The resulting list of the parse grows with the size of the input. I simply meant that you can guess when you write your code using sequence//2 that it will fit in memory. If you cannot make that guess then you shouldn’t be putting it in a list like this.

It should obviously match greedily. I don’t understand the rest of your questions to be honest.

My ability to comprehend is probably the bottleneck.

I shared a possible implementation above. As far as I can tell, you cannot use it for matching this regex. Instead, you’d need sequence//2 as defined at the moment, and a cut. So:

any(X) --> [X].

'/s.*o/' --> "s", sequence(any, _), "o", !.

and then:

?- phrase('/s.*o/', `stackoverflow`, Rest).

And would you be so kind to stop deleting so many of your posts.
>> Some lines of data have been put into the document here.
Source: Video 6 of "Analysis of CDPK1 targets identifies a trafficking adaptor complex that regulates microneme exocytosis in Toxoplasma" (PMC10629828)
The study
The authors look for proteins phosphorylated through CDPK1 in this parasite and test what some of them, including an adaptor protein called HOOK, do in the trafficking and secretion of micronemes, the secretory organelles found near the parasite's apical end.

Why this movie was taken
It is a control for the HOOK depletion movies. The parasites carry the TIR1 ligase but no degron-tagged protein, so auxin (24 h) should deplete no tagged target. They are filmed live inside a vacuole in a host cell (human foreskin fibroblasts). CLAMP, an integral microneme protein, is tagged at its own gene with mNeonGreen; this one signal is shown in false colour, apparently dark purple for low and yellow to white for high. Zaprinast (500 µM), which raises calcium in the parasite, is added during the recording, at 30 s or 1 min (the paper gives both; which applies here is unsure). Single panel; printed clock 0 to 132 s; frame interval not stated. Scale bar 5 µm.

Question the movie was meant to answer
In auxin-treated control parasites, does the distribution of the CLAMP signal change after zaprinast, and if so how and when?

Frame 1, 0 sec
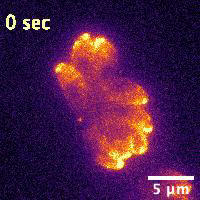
These are *Toxoplasma* tachyzoites sharing a vacuole inside a fibroblast, with their micronemes reported by CLAMP-mNeonGreen. Micronemes are small secretory vesicles that sit beneath the plasma membrane in the front part of the cell. Their contents serve motility, invasion and egress; CLAMP itself is a membrane protein needed for invasion in other work. Zaprinast inhibits phosphodiesterases, so cGMP rises, PKG is activated and calcium is released. Calcium then activates CDPK1, whose targets include HOOK, a candidate link between the vesicles and a microtubule motor. With no degron-tagged protein to lose, these parasites should keep HOOK, so the movie asks how an intact pathway redistributes micronemes when calcium rises.

The parasites look unstimulated, as expected before zaprinast. They lie with their apical ends outward, roughly a rosette, and CLAMP is graded within each cell: strongest at the outward tip, spread grainily through the apical region behind it, and weak toward the vacuole centre, where the basal ends should lie. Some micronemes therefore already sit at the apex while a larger reserve probably lies along the cell sides, though single vesicles are not resolved. Any apical shift must be judged against these pre-existing bright tips. A lone faint spot at the vacuole margin is unidentified.

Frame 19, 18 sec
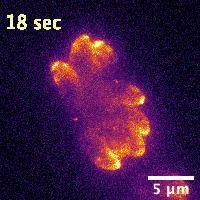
The parasites still hold their micronemes in the resting arrangement, as expected before either quoted time for zaprinast. Every cell keeps a CLAMP gradient, strongest at the apex and weak toward the base, and none draws its lateral signal into the tip.

What shifts is which part of each microneme population is in view. In the two neighbouring parasites at the end of the vacuole where the cells sit most apart, CLAMP changes within a few seconds from a bright tip with a filled apical region to an arch, with the tip joined to two flanks around a dimmer core. That fits micronemes lying beneath the membrane along the cell sides, as suggested earlier. The whole vacuole slides by about half a micrometre or less, so slight tilting or a focus change probably explains the arch better than vesicle transport. The tips fade too, but only about as much as the vacuole as a whole, which loses roughly a tenth of its signal in 18 s. An unstimulated vacuole filmed the same way fades equally, so this is bleaching rather than secretion. A real calcium response must therefore raise the tips against a steady fade, and in several cells.

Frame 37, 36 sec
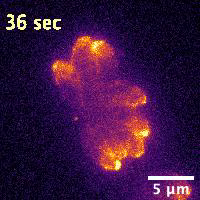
The parasites have probably just been stimulated, but their micronemes have not yet moved: most of the CLAMP reserve still lies along the apical sides. At 30 s the empty space around the vacuole brightens briefly, then settles by 36 s. A weaker lift at the same clock time occurs in an unstimulated companion movie, so it probably marks liquid being added rather than a parasite response, and it favours zaprinast at 30 s. Only a few seconds would then have passed for cGMP and calcium to rise and CDPK1 to act.

Three tips look bright at 36 s, one in the pair at the looser end and two along the crowded side. They mainly hold their level while the bodies behind them fade, and vehicle-stimulated parasites show nearly as much of this, so it is not yet evidence of gathering. The outlying parasite shows one sharp tip at 30 s and a broader one by 36 s, while the tip opposite weakens. Vesicles are unlikely to gather and disperse that fast, so small tilts or focus changes probably account for it. A calcium-driven shift should brighten tips and persist. No parasite leaves the vacuole.

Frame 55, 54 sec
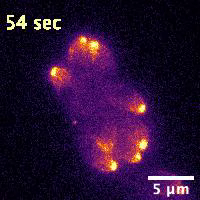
The parasites now move their CLAMP-labelled micronemes to the apex together, the response that calcium signalling should drive. By 48 s the tips of the outlying parasite and of one cell on the opposite side have brightened. By 54 s all seven visible apices hold a compact, bright cap that stands out more from the body than at 36 s. One patch of apical-region signal on the crowded side persists without a clear tip of its own, so that parasite may be slower or have its apex out of focus.

The tips gain signal while the vacuole as a whole keeps fading, which bleaching cannot produce, and cells pointing in different directions do so together, so tilting alone is a poor explanation. The dimming of flanks and bodies is less telling, because unstimulated parasites fade by about as much over the same seconds. Some refocusing may contribute, since the parasites also shift, by about 1 µm in places, perhaps as they begin to move. Micronemes probably travel along apical microtubules through HOOK and a motor downstream of CDPK1, as proposed elsewhere for HOOK and dynein (PMC10294612), though the movie shows only the redistribution. If zaprinast went in at 30 s, the response took about 20 s. CLAMP's retention at the tips shows gathering, and secretion is not resolved. No parasite has left.

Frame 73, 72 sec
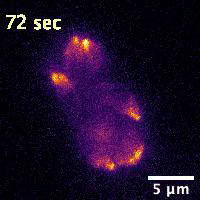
The parasites keep their micronemes at the apex but begin to shift against one another, probably as calcium also switches on motility. The outlying parasite makes the clearest move, and it rocks rather than travels: its tip pokes outward by nearly 1 µm relative to the pair beside it by 66 s, then swings back by about 1.4 µm toward the vacuole's middle by 72 s. The pair barely shifts on the return, so stage drift cannot explain it. The lingering lateral patch on the crowded side also slides about 1.5 µm toward the vacuole's middle and fades without a new tip appearing, as if that parasite turned or left the focal plane.

The CLAMP caps stay compact through 60 s, then dim and change shape: several become short streaks, and two neighbouring caps on the crowded side merge into an arc along the vacuole edge. Most of the dimming needs no secretion, because the tips fade together with the whole vacuole, little faster than unstimulated parasites bleach. The shape changes could come from fusion spreading CLAMP at the tips, but the unidentified marginal spot disappears too, so refocusing or tilting is as likely. The apical bias outlasts the 54 s peak, supporting a sustained response, and no parasite has left the vacuole.

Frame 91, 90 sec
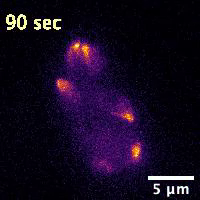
The parasites keep their micronemes biased toward the apex while repositioning inside the vacuole, probably as the calcium signal also engages motility. The outlying parasite's tip moves inward by nearly 1 µm, mostly by 78 s, and the tip opposite moves inward too, mostly by 84 s, so the two end about 1.5 µm closer. Uniform stage drift cannot produce that. The pair's tips also draw inward by about half a micrometre, so contraction of the parasites or of the vacuole around them is a possible alternative, and tilting could contribute.

At the crowded end, one CLAMP cap nearly vanishes by 78 s. The arc beside it shrinks steadily to a single compact spot by 90 s, leaving five clear tips. The cap disappears within seconds and no labelled cell outline appears, so a tip leaving focus is at least as likely as microneme fusion spreading or shedding CLAMP. The cell bodies look dimmer, but the vacuole has lost hardly more signal since 72 s than an unstimulated one does by bleaching, so no net release of CLAMP can be read from it. The remaining tips hold their signal better than the bodies, which keeps the apical bias strong. The pair still shows faint flanks behind bright tips, so some micronemes probably remain along the sides. No parasite has left.

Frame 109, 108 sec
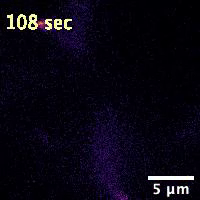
The parasites are egressing, the step that microneme discharge and motility prepare. By 96 s one parasite pushes its apex about 2 µm outward, leaving a narrow waist between a small CLAMP-positive tip and the body behind, as if squeezing through a tight opening in the vacuole or host membrane. A bright apex also lies about 3 µm outside the vacuole, and another appears farther off, of uncertain origin. By 102 s a parasite at the looser end has advanced its tip over 3 µm, with CLAMP drawn into an apical streak. By 108 s the vacuole's arrangement is gone, leaving faint elongated bodies and apical signal near the field's edges.

This supports reading the earlier shifts as motility. In other work, secreted PLP1 perforates the vacuole membrane, so some micronemes have probably fused by now. CLAMP still marks leading apices, so discharge is probably incomplete; the loss of signal mainly reflects parasites leaving the field or focus.

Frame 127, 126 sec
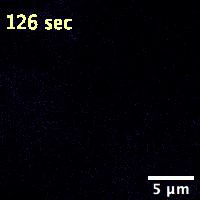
The parasites finish egress, and the vacuole's site is essentially empty of CLAMP by 120 s, about 24 s after the first one pushed outward. At 114 s one strong CLAMP focus remains at the field's edge, roughly 4 µm beyond the spot seen at 108 s. If it is the same parasite, it moved at about 0.7 µm/s, plausible for gliding, and it still held a concentrated, probably apical, CLAMP pool. The elongated parasite is reduced to a blur by 114 s, and only faint haze, perhaps cells out of focus, persists to 126 s.

A loss this abrupt and stepwise fits departure from the field or focal plane better than microneme secretion or bleaching. No bright CLAMP-labelled residue stays behind, though dim shed protein would be missed. For these controls, the informative sequence is therefore apical gathering at 48–54 s, repositioning, then egress from about 96 s. That order fits microneme mobilisation preceding exit, but the movie does not show that HOOK or CDPK1 caused it.

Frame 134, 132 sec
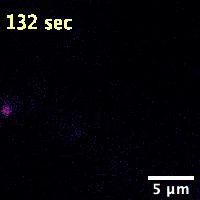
At least one egressed parasite is probably still moving some 6 µm from the emptied vacuole's nearest edge, with CLAMP concentrated in a small region, most likely its apex. At 126 s there was only haze; by 132 s a compact CLAMP focus about 1 µm across has appeared at the field's edge, little more than 1 µm from where an unassigned focus stood at 96 s. A separate faint patch, about 8 µm away on the old vacuole site, may be another cell out of focus. Gliding back into the field or rising into the focal plane could each explain the focus within 6 s, and a single appearance cannot separate them or tell which parasite it is. A spot of shed or residual CLAMP carried into view is also possible, since no cell outline is visible.

If it is an apex, the reappearance strengthens the view that the earlier darkness came from parasites leaving the field or focus, and that egressed cells keep a focal CLAMP pool, probably micronemes held for further gliding and invasion. The spot is dimmer than the caps at 54 s, but bleaching alone could account for that, since unstimulated parasites fade to about a quarter of their signal over the same time, so it does not measure how much was secreted.

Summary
*Toxoplasma* stores adhesins and perforins in micronemes, and calcium links their mobilisation to motility and escape. In other work, zaprinast raises cGMP, PKG triggers calcium release, and CDPK1 phosphorylates trafficking proteins including HOOK, which probably couples micronemes to a motor on apical microtubules. These parasites should retain HOOK. From 0 to 36 s they held CLAMP-labelled micronemes both at the apex and along the apical sides, with tips that fluctuated from cell to cell. By 48–54 s the micronemes had gathered into compact apical caps at all seven visible apices, which brightened while the vacuole as a whole kept fading. From 60 to 90 s the parasites rocked and shifted against one another, probably as motility switched on. The caps dimmed and changed shape, but overall signal fell little more than bleaching predicts. Egress showed from about 96 s, when one parasite pushed outward, and the vacuole site was essentially empty by 120 s. A compact CLAMP focus some 6 µm from the site at 132 s is probably an egressed parasite's apex. Secretion itself was not resolved.

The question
Yes: in these control parasites CLAMP shifts from an apical-plus-lateral distribution to concentrated apical caps. The change was under way by 48 s and clearest at 54 s, compared with 0 and 36 s; the bias persists to 90 s, before egress. A brief background rise at 30 s, seen at the same time in the DMSO companion movie, probably marks the addition, so the gathering follows zaprinast by about 20 s; the movie carries no explicit label of it. The vehicle-treated companion given zaprinast gathers CLAMP at the same clock time, and the DMSO one does not, so auxin probably leaves the response intact. Saturated tips, refocusing and bleaching limit how much lateral loss can be assigned to transport: signal through 90 s fades almost exactly as in unstimulated parasites. One vacuole cannot show dependence on CDPK1 or HOOK.

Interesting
1. The parasites stay in the vacuole for about 40 s after their micronemes gather, so docking, fusion or vacuole permeabilisation may limit exit. Gathering may also not be strictly needed: in the HOOK-depleted companion movie the parasites break out at about 102–108 s without forming such caps, and parasites lacking HOOK egress with only a partial defect elsewhere (PMC10294612). But the undepleted HOOK-tagged companion gathers weakly too, so single movies cannot settle it. I am confident of the order here, less of the cause. Imaging calcium, CLAMP and a vacuole-lumen marker together would test this, including in PLP1 mutants.

2. One exiting parasite narrows to a waist at 96 s, behind a CLAMP-positive tip. It could be squeezing through a small opening in the vacuole or host membrane. Confidence is moderate, since no membrane is labelled. Membrane markers and fast volumetric imaging would show where the constriction lies.

3. CLAMP remains focal in probable egressed parasites at 108, 114 and 132 s. They may keep a microneme reserve for invasion, or CLAMP may stay at the apical surface after fusion. Confidence is low to moderate, given focus and identity uncertainty. Surface-versus-internal CLAMP labelling, with a soluble microneme cargo, could separate these.

It makes it even more difficult to follow what it is that we are talking about.

I think that any_but_o is already implemented as string_without//2. But this is indeed “lazy”, using again the examples from the link that you shared then deleted. Like this:

?- portray_text(true).
true.

?- phrase('/s.*o/_lazy', `stackoverflow`, Rest).
Rest = `verflow`.

?- use_module(library(dcg/basics)).
true.

?- phrase(("s", string_without("o", _), "o"), `stackoverflow`, Rest).
Rest = `verflow`.

But we got lost again. sequence//2 as it is defined at the moment is does, exactly as advertised in the docs, greedy matching, and then on backtracking “goes back”; so it does more than a regex can do:

?- phrase(("s", sequence(any, L), "o"), `stackoverflow`, Rest).
L = `tackoverfl`,
Rest = [119] ; % hehe
L = `tack`,
Rest = `verflow` ;
false.

Well not so sure how useful it is. It sometimes (no hard numbers) useful for semi-structured input of limited size. For example reading lines of some arbitrary log format into memory. The exact same thing can be achieved with intercept_all/4.